→ **Your instructions**
Reproduce exactly only the lines from the line that holds "Frame 48, 14.1 s" to the line that holds "Frame 66, 19.5 s", inclusive, in the listing below, and please leave out every picture.

##############################

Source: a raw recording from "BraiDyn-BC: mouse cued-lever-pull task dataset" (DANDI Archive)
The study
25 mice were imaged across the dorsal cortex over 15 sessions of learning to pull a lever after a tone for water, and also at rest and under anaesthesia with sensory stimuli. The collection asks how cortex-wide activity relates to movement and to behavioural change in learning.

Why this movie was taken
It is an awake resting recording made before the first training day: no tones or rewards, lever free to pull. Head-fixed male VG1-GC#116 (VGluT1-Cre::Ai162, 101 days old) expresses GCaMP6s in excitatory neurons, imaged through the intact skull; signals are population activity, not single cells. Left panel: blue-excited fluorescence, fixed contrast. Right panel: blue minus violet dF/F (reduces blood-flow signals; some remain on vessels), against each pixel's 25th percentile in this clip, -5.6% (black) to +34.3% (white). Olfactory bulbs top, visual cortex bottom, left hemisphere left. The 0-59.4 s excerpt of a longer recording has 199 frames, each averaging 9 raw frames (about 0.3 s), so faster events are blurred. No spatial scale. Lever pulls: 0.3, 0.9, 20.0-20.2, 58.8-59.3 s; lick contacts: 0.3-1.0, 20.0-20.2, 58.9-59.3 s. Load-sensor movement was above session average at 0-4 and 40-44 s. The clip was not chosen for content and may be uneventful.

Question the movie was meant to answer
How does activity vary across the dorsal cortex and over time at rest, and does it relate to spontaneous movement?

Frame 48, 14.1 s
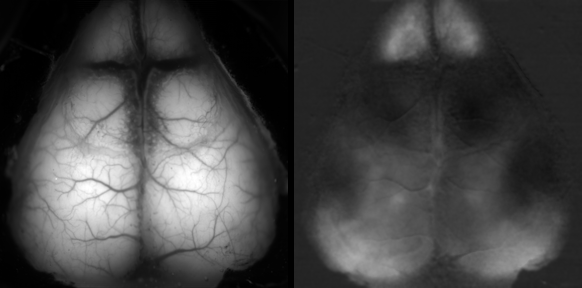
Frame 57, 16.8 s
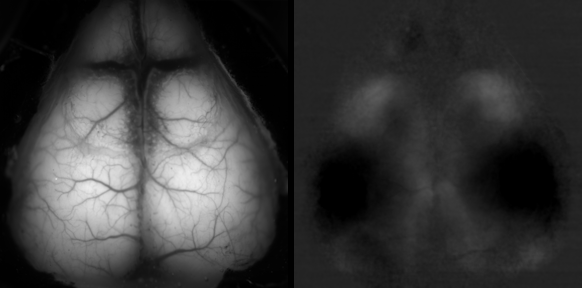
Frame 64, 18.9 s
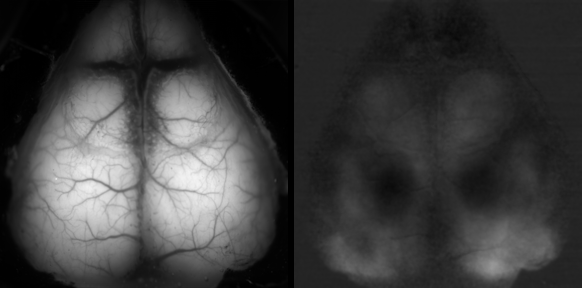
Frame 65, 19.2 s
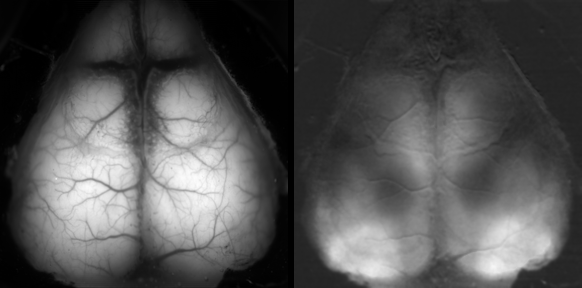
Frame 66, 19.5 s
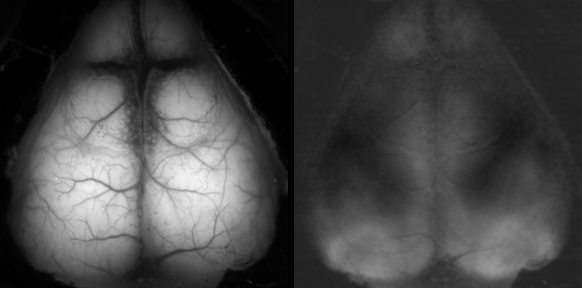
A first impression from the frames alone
Visual cortex seems to be recruited in two different network modes, with limb/trunk cortex and the bulbs switching sign. Frames: at 2.1, 14.1 and 42.3 s visual activity, most evident posterolaterally, comes with raised bulbs and raised limb/trunk or parietal cortex while frontal cortex stays low. At 19.2 and 31.2 s an equal or stronger visual burst comes with strips beside the midline (probably medial motor and retrosplenial), a relative trough in limb/trunk cortex and low bulbs. The notes describe both patterns but treat bulb dissociation and visual bursts separately. Inference: these are two drives reaching the same visual territory, one tied to body movement or sniffing, the other perhaps an internal, eye-movement or brief arousal event through the retrosplenial-cingulate-visual network. The 58.8 to 59.4 s episode starts like the first mode and moves toward broad frontal and visual recruitment, so the modes may be able to follow one another. With few events, the two modes could also be ends of a continuum.

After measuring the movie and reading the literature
Visual cortex joins two different brain-wide activity patterns
In one resting mouse, 10 strong visual-cortex peaks in a minute fell into 3 slow ones shared with limb cortex and the smell centres and 7 brief ones in which those regions largely did not join; similar brief ones recurred in the same mouse three weeks later, but what causes them is untested.

What is missing comes first. No eye, face or breathing data exist for this recording, the clip is one minute at 0.3 s per frame, and there is no GFP control. Whether the two forms are discrete, and what drives them, cannot be settled here.

Ten strong visual peaks were classed: three slow and seven fast. The slow ones (3.6, 14.4, 42.6 s) last about 3 s; limb/trunk cortex and the olfactory bulbs are raised with them while lateral frontal cortex stays near baseline. Two of three fall in high-load periods. Limb cortex (r 0.73-0.94) and bulbs (0.48-0.85) follow the load sensor in all four other awake movies. This is ordinary movement physiology, with published parallels, though visual cortex itself follows load weakly here (0.33).

The fast ones reach 14-26% in visual cortex, usually with a strip beside the midline, and six of seven last under a second. Maps outside visual cortex split 3/7, also in blue-only data. But I assigned classes after looking, k-means was told to find two groups, the classes touch, a weak peak at 22.5 s is intermediate, and the 59 s episode mixes both. A continuum remains possible.

One part of the claim fails. Limb cortex and bulbs do not switch sign: limb still rises in five of seven fast bursts, and the bulbs fall slightly in four. They are left out, not reversed.

Averaging can blur a sequence or several quick events into one, and the excerpt fixes the baseline; neither would create bilateral bursts. The baseline could create an absolute limb trough, which is why event-locked changes are used. An image shift of 0.1-0.2 pixel tracks visual activity, but brightness alone predicts it (r=-0.93), so it is probably registration bias.

The fast map returned in the same mouse 21 days later, in nine of nine peaks chosen for brevity. None of the three other mice shows the full form, so the claim is limited to one animal. In that task clip seven of nine bursts preceded a lever-pull bout by 0.1-1.1 s (0.30 expected, p=0.003). At rest one of seven did, and only seven of nineteen bouts had a preceding burst. This is a post hoc lead.

Nearest opened paper: brief 5 Hz visual-retrosplenial bouts. Epileptiform events are typically absent in visual cortex, and the authors report none. What is left as new is the within-mouse contrast of the two forms, in a limited search.

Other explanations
1. One continuum of arousal/movement strength. For: classes touch, an intermediate peak at 22.5 s, mixed 59 s event. Against: the large fast bursts lack proportional limb and bulb rise; durations differ. 40%. Needed test (all peaks of the 10-min session at 30 Hz): not possible here.
2. Blink, saccade, face twitch or visual input as the drive of B. For: bilateral visual activation; 2-s load means miss twitches, and some task bursts fall in bins with load 0.8-1.0. Against: imaging in darkness; nothing direct. Needs eye/face video; none exists for the main recording. 30%.
3. V1-retrosplenial bouts near 5 Hz blurred to one transient (PMC12894671, median 540 ms). Needs faster frames. 20%.
4. Epileptiform GCaMP-line events (PMC5604087). For: brief, large, bilateral, stereotyped, 7 in 60 s. Against: those are usually anterolateral and typically absent or weaker in visual cortex; authors report none (Fig. S2, not viewable). Needs width/prominence at 30 Hz or LFP; not possible. 10%.
5. Ripple-linked activity. Against: retrosplenial voltage deactivation around awake ripples (PMC9876570). Needs hippocampal recording. 8%.
6. Motion, blood or display artefact. Against: blue-only gives the same split; shift explained by brightness. No GFP control exists. 5%.
Rivals 2-5 are causes of B and are not exclusive.

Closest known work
NEAREST, opened: PMC12894671 (passages): spontaneous and evoked 5 Hz bouts in V1; the co-occurring retrosplenial bouts were shown for evoked ones in the Results, and for both in the abstract; awake mice, voltage imaging, median 540 ms. Same: brief, spontaneous, visual + retrosplenial. Differs: oscillation not resolvable here; bouts seen only in V1 and retrosplenial cortex there, while medial frontal joins here. LEFT AS NEW: only the within-mouse contrast with a slow limb+bulb visual event, and the post hoc timing before pulls.
PMC5883328, opened (passages): running correlates positively with limb motor and auditory cortex, negatively with barrel, weakly with V1: resembles the slow form; no bulbs, no fast class.
PMC9671502, opened (passages): activity predicts self-initiated lever pulls; visual cortex decodes closest to the pull. Discrete visual bursts not described in the passages read.
PMC5604087, opened (passages): epileptiform events, typically absent in visual cortex.
PMC9876570, opened (passages): awake ripples, retrosplenial deactivation.
PMC11136495, PMC10120783: not opened, search abstracts only.

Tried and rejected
Head movement as the cause: a uniform subpixel shift tracks visual activity, but a brightness-only simulation predicts it (r=-0.93), so the shift is not evidence of movement, nor does it exclude a twitch. Blood-correction artefact: rejected by blue-only clustering. Literal sign flip of limb and bulb: rejected. The first automatic baseline was unusable for frame 13 (baseline equalled the peak), so slow events were given hand-set baseline frames; for frame 13 that baseline (0.9 s) already contained raised bulb and limb, so its blue-only bulb change is -1.4 and limb +0.6, unlike the other two slow events. Fast events fall by about half or more in 1-2 frames, faster than the anaesthetised movie's waves. A search on 3-5 Hz V1 oscillations was refused, no searches left.

##############################

→ **Exercise response**
Frame 48, 14.1 s
Frame 57, 16.8 s
Frame 64, 18.9 s
Frame 65, 19.2 s
Frame 66, 19.5 s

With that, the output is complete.